Only when the Shas officials made sure they were completely off record, and only after looking over their shoulder a couple times to make sure no one was listening, did they point to Rabbi Ovadia’s successor: Rabbi Ovadia – or rather the rabbi’s picture on the wall.
The Shas officials remarked that the Lubavitcher Rebbe also was replaced by a picture on the wall and that Chabad has expanded by leaps and bounds since the rebbe’s departure.
The officials said they expected the traditional Sephardi masses who voted for Shas because of their respect for Rabbi Ovadia to continue to do so after his death.
But that was three years ago, before Shas was scarred by battles between Arye Deri and Eli Yishai and attempts by Haim Amsalem and Amnon Yitzhak to form rival parties. Now that the only thing holding Shas together is buried in the ground, keeping the party united may be an impossible task.
Yishai could take revenge against Deri by persuading five MKs to break off from Shas with him.
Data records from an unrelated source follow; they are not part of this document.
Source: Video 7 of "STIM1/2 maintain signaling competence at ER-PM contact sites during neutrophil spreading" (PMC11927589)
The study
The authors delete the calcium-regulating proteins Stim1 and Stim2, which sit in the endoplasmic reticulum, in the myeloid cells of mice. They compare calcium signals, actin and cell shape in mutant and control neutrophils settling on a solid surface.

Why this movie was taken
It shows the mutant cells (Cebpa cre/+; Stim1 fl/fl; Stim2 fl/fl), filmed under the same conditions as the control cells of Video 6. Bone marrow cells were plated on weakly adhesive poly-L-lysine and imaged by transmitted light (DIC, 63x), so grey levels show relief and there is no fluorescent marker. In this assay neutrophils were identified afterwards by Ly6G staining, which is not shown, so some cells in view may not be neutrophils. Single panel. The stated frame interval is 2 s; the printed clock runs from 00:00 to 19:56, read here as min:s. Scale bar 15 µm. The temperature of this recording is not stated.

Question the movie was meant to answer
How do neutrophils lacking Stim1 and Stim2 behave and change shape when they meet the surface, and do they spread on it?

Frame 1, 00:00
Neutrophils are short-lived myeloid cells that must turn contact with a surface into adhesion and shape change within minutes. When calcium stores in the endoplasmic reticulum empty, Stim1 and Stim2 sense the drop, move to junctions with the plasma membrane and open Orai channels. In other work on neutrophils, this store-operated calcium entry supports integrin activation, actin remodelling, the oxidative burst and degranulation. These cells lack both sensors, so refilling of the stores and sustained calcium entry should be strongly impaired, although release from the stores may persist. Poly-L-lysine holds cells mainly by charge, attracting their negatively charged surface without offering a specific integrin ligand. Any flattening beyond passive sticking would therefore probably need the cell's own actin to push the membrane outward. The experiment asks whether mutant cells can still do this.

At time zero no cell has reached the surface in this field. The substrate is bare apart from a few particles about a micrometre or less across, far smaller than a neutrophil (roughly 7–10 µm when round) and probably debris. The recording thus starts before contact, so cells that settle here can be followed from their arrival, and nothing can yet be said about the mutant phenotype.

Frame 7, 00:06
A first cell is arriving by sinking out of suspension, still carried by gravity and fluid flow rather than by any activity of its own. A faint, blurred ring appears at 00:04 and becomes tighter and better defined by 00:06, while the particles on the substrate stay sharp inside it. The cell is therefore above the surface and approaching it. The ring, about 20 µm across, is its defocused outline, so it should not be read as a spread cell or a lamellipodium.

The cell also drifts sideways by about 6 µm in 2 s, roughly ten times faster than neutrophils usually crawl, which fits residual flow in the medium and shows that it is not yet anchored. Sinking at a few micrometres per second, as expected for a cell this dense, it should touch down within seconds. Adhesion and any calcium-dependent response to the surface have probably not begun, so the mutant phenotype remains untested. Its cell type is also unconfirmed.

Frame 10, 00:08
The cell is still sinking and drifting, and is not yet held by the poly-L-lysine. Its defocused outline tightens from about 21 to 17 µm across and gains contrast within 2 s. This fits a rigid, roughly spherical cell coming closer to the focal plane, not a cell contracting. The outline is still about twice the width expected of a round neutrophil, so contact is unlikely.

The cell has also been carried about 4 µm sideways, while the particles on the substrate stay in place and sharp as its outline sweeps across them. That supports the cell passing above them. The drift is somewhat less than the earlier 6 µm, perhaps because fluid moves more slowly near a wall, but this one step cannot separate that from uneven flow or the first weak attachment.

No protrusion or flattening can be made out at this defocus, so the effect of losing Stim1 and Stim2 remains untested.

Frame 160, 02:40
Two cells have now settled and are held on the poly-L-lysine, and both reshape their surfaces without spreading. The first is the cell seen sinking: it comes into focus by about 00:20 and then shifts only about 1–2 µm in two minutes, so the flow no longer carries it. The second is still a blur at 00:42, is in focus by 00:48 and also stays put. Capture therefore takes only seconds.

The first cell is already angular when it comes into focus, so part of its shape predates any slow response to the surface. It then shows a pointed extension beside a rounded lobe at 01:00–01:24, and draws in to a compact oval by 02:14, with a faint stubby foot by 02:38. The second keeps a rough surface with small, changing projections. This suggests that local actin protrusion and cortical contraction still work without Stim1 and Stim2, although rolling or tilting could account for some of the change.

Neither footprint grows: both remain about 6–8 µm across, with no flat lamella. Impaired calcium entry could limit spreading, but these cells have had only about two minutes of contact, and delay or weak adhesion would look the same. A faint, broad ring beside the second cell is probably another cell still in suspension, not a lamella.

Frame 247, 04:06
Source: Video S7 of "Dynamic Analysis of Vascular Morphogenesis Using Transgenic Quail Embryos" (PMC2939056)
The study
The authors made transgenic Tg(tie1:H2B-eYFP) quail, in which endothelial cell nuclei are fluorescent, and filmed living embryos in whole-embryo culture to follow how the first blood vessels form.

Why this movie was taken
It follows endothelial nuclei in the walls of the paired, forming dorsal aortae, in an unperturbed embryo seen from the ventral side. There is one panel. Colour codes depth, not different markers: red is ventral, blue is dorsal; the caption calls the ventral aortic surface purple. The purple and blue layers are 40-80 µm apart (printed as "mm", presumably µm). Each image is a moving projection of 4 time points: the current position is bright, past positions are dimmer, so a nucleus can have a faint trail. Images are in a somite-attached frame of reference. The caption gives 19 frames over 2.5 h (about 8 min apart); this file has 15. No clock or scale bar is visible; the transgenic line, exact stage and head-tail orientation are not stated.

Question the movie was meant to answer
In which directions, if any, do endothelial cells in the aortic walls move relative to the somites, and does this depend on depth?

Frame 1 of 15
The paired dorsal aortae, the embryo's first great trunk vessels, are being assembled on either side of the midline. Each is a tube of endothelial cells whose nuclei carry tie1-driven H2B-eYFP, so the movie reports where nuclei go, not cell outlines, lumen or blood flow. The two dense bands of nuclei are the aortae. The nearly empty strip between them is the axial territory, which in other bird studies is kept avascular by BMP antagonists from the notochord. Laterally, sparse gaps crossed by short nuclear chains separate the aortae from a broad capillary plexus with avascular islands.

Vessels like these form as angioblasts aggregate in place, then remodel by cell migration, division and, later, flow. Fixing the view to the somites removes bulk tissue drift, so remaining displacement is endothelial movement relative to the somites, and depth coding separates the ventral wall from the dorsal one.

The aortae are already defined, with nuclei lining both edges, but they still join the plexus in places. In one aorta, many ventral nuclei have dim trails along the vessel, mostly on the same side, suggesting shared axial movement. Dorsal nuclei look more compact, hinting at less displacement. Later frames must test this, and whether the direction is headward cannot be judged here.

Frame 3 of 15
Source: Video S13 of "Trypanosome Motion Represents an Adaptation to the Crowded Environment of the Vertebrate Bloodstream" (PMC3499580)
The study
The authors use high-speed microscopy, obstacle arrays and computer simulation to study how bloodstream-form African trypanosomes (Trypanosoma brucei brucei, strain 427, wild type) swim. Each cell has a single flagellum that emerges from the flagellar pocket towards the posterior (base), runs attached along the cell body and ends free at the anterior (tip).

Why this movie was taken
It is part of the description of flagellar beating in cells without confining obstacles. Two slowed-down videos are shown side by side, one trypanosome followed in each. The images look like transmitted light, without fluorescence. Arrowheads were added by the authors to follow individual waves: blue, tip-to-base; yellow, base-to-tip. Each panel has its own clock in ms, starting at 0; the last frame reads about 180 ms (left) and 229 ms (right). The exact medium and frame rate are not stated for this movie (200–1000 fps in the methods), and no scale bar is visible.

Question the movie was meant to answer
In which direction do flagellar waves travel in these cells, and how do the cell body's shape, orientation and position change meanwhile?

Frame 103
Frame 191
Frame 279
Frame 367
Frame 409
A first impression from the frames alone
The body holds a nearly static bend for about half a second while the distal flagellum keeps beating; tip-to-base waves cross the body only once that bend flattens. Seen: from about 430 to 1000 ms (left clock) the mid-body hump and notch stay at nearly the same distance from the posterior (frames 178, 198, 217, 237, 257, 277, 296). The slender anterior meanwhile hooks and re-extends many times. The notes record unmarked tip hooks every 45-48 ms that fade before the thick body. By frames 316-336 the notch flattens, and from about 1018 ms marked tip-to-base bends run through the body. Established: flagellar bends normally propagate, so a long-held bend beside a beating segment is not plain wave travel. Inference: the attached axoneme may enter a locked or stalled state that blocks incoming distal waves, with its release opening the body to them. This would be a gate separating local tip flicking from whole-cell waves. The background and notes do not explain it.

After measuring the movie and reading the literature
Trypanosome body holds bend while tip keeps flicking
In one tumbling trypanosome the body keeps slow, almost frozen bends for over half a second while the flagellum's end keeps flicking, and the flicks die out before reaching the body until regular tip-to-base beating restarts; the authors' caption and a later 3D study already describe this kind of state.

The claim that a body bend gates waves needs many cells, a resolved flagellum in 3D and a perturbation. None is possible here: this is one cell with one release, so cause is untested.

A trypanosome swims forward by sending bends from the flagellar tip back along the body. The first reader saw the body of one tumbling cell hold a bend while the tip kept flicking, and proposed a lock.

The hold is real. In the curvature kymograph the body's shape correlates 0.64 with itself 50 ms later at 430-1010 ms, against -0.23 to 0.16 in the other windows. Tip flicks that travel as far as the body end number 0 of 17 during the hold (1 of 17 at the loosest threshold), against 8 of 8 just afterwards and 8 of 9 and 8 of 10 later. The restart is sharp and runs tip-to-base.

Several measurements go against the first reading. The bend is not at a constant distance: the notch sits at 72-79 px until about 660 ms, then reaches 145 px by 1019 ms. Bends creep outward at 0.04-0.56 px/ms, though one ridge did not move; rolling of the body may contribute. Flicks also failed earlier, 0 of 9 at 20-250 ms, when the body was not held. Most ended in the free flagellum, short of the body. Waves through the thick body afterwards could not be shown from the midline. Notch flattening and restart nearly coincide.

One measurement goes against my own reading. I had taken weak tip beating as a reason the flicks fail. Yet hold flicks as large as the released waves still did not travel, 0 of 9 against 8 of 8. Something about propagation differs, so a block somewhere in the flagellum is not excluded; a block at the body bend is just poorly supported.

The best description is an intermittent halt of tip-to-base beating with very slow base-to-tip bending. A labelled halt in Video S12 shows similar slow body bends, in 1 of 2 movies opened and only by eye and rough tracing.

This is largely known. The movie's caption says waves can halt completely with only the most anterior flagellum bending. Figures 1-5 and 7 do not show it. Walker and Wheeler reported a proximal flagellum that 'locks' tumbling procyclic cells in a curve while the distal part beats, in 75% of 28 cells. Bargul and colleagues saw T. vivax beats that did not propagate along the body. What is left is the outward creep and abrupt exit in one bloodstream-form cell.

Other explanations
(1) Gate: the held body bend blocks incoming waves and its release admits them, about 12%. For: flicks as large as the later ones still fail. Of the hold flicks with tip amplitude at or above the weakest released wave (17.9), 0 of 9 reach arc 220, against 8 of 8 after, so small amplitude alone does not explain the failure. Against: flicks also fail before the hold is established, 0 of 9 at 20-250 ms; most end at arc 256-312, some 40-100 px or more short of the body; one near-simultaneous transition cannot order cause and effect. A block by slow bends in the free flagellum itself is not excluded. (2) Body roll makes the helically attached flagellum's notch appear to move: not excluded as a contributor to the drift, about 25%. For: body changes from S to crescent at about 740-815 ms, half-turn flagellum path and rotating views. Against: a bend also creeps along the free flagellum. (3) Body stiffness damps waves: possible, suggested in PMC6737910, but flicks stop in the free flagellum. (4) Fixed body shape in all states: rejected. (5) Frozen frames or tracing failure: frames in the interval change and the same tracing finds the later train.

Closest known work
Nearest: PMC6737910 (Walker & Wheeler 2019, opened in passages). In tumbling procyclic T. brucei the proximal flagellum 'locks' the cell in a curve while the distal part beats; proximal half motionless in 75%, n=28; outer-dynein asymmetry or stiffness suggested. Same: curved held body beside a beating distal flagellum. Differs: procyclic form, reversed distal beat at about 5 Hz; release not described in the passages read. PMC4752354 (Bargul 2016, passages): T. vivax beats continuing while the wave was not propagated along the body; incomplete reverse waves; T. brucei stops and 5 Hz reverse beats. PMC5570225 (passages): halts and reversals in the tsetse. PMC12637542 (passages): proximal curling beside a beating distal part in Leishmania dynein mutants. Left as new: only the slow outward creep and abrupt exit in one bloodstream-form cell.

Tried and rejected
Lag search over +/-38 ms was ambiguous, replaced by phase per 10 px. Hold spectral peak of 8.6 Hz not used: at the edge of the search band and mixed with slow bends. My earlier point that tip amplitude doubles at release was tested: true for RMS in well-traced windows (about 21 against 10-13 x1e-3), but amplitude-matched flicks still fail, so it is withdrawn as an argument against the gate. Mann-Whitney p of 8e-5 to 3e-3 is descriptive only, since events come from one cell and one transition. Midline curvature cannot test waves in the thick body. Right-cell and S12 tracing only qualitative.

That would legally enable him to take Shas’s name away.
Such a scenario is unlikely to take place immediately but it could happen ahead of the next general election or perhaps earlier if Prime Minister Binyamin Netanyahu decides to withdraw from parts of Judea and Samaria.
Deri steered the party in a dovish direction the first time he led the party, after which Yishai pushed it rightward. Deri could decide to keep it right-wing in an effort to maintain its base, but that’s not what he has indicated he wants to do.
In an interview with the Post in January, Deri said Shas was not nationalist and that Yosef would back a longterm interim agreement with the Palestinians. As leader of the party, it is Deri’s right to decide what Yosef’s legacy is and implement it.
He could decide that a central part of the legacy is Yosef’s ruling that land could be relinquished for a lasting peace. Angry at Bayit Yehudi for conspiring to leave Shas out of the government, Deri could take revenge by instructing his MKs to support withdrawing from the land of Bennett’s constituency, the settlers.
Shas’s orientation on diplomatic talks might not be the only change.
Deri has made no secret that he did not want the party he heads to be a religious party anymore. He wants a party with religious and secular people together to focus on helping poor sectors and bridging the socioeconomic gaps in society.
Deri has come out in favor of electoral reforms that Yosef vetoed in the past. He could end up boosting such reforms indirectly.
If Deri fails to keep the support of the two-thirds of the party’s voters who are not ultra-Orthodox, the Likud will be strengthened and Israel could go back to having two main large parties.
But that will only happen if the hundreds of thousands of Yosef supporters who came to his funeral Monday turn their back on the picture on the wall.